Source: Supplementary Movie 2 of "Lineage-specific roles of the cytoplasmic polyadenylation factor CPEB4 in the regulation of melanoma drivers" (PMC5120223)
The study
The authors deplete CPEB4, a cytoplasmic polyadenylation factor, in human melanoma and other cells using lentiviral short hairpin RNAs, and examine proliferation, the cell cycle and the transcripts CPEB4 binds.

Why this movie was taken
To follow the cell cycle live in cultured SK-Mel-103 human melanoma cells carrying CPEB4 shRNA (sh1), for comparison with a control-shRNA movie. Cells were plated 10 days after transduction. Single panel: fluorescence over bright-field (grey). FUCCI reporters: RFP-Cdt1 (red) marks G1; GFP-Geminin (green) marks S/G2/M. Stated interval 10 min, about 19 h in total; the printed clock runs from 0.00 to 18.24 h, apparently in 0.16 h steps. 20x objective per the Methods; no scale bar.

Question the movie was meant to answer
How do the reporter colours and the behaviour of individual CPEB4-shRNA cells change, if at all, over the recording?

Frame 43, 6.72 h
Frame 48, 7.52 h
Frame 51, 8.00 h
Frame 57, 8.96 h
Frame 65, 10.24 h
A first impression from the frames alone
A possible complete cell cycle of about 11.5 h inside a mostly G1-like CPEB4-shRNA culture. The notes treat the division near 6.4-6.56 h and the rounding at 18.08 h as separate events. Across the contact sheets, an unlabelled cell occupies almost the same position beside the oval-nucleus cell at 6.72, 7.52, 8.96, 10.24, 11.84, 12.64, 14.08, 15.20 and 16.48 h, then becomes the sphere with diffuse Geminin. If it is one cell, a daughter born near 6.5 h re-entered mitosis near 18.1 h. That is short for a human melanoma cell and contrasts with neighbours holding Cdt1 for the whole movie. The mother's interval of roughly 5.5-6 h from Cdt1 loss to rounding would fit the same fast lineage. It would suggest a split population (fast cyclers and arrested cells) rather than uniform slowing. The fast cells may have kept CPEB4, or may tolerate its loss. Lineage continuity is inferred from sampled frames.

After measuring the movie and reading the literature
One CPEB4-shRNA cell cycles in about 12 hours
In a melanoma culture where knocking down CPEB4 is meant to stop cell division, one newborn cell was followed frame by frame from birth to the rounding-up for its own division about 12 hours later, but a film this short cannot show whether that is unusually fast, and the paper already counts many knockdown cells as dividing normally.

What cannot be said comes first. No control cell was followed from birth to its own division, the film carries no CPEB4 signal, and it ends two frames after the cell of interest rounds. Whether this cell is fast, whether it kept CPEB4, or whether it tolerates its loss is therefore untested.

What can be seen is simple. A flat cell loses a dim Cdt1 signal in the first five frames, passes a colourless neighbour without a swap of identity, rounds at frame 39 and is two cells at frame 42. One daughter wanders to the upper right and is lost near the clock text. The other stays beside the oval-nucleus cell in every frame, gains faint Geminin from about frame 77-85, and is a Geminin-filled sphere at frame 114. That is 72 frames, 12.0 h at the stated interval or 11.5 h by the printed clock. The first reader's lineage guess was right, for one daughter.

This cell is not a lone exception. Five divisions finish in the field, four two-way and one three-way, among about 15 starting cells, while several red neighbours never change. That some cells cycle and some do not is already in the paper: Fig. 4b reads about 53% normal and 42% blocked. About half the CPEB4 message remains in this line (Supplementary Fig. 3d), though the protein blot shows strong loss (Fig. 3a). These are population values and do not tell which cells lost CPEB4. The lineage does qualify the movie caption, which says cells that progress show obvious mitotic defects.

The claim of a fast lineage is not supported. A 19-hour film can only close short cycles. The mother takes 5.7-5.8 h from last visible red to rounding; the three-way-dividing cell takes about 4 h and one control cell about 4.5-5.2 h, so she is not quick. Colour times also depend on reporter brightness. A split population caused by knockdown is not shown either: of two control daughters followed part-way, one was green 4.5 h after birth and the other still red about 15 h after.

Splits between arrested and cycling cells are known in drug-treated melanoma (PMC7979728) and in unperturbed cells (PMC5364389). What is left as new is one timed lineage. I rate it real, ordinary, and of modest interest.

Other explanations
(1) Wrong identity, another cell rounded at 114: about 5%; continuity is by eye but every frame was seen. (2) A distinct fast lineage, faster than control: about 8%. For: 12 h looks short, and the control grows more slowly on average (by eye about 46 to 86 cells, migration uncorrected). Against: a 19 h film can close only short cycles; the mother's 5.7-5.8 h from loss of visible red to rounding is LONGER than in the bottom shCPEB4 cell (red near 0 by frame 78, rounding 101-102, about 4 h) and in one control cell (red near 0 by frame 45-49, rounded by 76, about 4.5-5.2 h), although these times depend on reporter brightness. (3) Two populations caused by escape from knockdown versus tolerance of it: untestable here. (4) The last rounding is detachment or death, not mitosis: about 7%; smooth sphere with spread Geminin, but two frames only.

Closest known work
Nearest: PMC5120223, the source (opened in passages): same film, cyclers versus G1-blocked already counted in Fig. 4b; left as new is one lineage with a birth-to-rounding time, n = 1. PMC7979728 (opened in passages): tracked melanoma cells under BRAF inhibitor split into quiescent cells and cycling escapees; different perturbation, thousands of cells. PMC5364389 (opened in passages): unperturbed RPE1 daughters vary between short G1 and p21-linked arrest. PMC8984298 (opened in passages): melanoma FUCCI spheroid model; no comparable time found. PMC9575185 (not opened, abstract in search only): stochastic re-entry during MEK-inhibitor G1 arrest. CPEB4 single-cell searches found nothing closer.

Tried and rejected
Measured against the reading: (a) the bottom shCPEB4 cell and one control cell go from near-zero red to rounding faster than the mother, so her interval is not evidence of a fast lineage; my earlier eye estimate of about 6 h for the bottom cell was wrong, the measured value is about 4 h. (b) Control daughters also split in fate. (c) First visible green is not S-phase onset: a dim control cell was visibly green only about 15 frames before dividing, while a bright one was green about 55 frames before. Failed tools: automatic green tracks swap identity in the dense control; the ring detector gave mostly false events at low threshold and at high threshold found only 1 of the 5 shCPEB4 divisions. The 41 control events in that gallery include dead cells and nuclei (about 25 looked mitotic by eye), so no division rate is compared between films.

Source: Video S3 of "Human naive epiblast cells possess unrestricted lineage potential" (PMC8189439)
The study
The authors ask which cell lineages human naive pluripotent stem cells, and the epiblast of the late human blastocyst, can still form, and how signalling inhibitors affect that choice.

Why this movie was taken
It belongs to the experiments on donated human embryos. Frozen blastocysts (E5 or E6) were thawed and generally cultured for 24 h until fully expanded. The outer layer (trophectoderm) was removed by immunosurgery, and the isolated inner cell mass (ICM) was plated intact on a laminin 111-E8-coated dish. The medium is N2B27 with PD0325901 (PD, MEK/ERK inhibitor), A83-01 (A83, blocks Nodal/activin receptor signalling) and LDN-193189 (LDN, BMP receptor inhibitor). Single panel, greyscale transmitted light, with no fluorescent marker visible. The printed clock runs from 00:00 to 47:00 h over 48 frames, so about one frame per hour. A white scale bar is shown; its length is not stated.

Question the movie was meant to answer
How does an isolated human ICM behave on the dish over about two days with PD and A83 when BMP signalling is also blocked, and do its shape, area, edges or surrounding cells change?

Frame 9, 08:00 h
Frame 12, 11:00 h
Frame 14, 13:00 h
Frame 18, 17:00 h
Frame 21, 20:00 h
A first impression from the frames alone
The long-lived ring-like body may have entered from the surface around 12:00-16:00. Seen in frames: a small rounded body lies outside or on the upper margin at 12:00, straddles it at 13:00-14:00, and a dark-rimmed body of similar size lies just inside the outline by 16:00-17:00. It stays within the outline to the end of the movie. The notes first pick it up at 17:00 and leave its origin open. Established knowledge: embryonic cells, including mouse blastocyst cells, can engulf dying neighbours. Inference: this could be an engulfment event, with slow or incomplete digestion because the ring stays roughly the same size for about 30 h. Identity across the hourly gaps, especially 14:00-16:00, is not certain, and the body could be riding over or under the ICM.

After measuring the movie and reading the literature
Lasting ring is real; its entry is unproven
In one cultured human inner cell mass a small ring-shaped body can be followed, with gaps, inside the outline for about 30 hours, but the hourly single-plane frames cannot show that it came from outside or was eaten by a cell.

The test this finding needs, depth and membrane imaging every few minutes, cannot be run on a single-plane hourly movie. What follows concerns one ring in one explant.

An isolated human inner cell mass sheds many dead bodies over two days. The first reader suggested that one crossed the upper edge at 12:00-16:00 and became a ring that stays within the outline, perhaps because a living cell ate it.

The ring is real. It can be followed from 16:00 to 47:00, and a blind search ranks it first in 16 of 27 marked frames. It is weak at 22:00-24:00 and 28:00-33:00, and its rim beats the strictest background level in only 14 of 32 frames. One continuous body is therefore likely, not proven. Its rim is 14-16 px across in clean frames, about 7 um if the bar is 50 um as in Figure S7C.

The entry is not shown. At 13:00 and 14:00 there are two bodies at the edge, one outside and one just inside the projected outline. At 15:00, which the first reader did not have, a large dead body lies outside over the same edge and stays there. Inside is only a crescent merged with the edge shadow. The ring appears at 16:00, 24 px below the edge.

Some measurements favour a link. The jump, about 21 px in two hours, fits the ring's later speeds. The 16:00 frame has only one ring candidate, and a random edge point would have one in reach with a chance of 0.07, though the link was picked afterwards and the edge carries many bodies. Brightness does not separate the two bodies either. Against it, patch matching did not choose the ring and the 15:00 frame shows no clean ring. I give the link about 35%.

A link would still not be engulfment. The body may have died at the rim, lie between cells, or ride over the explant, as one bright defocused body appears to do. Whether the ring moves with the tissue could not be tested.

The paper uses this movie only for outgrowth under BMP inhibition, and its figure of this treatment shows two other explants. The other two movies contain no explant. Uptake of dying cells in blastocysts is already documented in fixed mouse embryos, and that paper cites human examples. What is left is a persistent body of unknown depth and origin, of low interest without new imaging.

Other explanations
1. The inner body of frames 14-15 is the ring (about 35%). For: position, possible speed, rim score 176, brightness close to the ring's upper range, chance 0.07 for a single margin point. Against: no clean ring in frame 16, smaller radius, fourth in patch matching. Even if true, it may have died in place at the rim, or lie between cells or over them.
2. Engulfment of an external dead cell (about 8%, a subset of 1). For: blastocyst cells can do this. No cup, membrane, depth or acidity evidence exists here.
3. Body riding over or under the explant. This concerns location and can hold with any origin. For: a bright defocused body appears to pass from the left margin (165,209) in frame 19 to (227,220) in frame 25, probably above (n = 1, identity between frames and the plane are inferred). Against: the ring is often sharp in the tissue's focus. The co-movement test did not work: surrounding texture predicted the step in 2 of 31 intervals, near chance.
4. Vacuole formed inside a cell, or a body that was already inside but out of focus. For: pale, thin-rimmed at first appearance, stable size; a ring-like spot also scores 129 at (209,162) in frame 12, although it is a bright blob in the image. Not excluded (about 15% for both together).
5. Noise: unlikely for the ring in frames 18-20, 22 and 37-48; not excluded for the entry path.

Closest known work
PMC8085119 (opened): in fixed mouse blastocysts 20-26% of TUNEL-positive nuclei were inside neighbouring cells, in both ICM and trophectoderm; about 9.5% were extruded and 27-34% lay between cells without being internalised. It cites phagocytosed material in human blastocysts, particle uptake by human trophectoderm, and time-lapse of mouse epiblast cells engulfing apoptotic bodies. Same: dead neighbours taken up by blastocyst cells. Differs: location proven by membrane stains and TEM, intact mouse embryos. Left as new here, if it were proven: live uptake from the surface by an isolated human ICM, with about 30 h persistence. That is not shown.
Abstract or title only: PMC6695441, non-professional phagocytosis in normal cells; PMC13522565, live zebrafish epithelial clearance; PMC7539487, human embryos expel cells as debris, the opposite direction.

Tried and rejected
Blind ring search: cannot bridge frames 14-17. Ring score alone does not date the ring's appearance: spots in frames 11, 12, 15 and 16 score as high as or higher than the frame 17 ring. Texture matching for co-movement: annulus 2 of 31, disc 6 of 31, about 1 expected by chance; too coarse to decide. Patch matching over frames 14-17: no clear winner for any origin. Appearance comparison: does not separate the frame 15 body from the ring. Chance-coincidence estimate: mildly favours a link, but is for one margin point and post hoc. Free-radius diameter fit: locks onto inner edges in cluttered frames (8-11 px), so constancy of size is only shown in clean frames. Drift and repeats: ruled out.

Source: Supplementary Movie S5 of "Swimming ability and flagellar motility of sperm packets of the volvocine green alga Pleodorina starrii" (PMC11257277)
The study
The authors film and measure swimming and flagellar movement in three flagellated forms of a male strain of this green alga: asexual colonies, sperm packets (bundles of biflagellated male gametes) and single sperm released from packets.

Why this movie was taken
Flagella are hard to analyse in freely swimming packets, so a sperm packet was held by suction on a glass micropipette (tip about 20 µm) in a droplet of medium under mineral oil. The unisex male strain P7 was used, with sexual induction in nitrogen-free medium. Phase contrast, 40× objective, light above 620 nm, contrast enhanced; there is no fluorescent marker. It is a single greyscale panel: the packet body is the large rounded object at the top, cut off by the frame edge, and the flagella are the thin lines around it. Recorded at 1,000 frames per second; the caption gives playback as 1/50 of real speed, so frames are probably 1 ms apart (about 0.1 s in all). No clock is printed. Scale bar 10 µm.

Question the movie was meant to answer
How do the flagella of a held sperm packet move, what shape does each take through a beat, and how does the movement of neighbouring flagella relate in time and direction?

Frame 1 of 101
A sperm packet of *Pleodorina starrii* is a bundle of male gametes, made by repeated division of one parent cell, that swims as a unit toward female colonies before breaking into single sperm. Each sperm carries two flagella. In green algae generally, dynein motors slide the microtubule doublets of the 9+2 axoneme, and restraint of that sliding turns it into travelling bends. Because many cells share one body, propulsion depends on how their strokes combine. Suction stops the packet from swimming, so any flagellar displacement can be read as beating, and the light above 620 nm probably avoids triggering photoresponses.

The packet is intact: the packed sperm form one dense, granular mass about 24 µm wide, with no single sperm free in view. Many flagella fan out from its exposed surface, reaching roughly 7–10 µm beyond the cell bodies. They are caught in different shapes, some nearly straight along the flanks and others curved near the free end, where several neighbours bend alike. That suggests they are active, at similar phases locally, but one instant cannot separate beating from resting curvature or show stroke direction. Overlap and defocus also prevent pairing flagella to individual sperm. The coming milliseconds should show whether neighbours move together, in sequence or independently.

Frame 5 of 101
━━━━━━━━━━━━━━━━━━━━
# What to do
Each line in the entries above, starting at the line with "Frame 9, 08:00 h" and ending at the line with "Frame 21, 20:00 h", is to be printed exactly, and only those lines.

# Result of this exercise
Frame 9, 08:00 h
Frame 12, 11:00 h
Frame 14, 13:00 h
Frame 18, 17:00 h
Frame 21, 20:00 h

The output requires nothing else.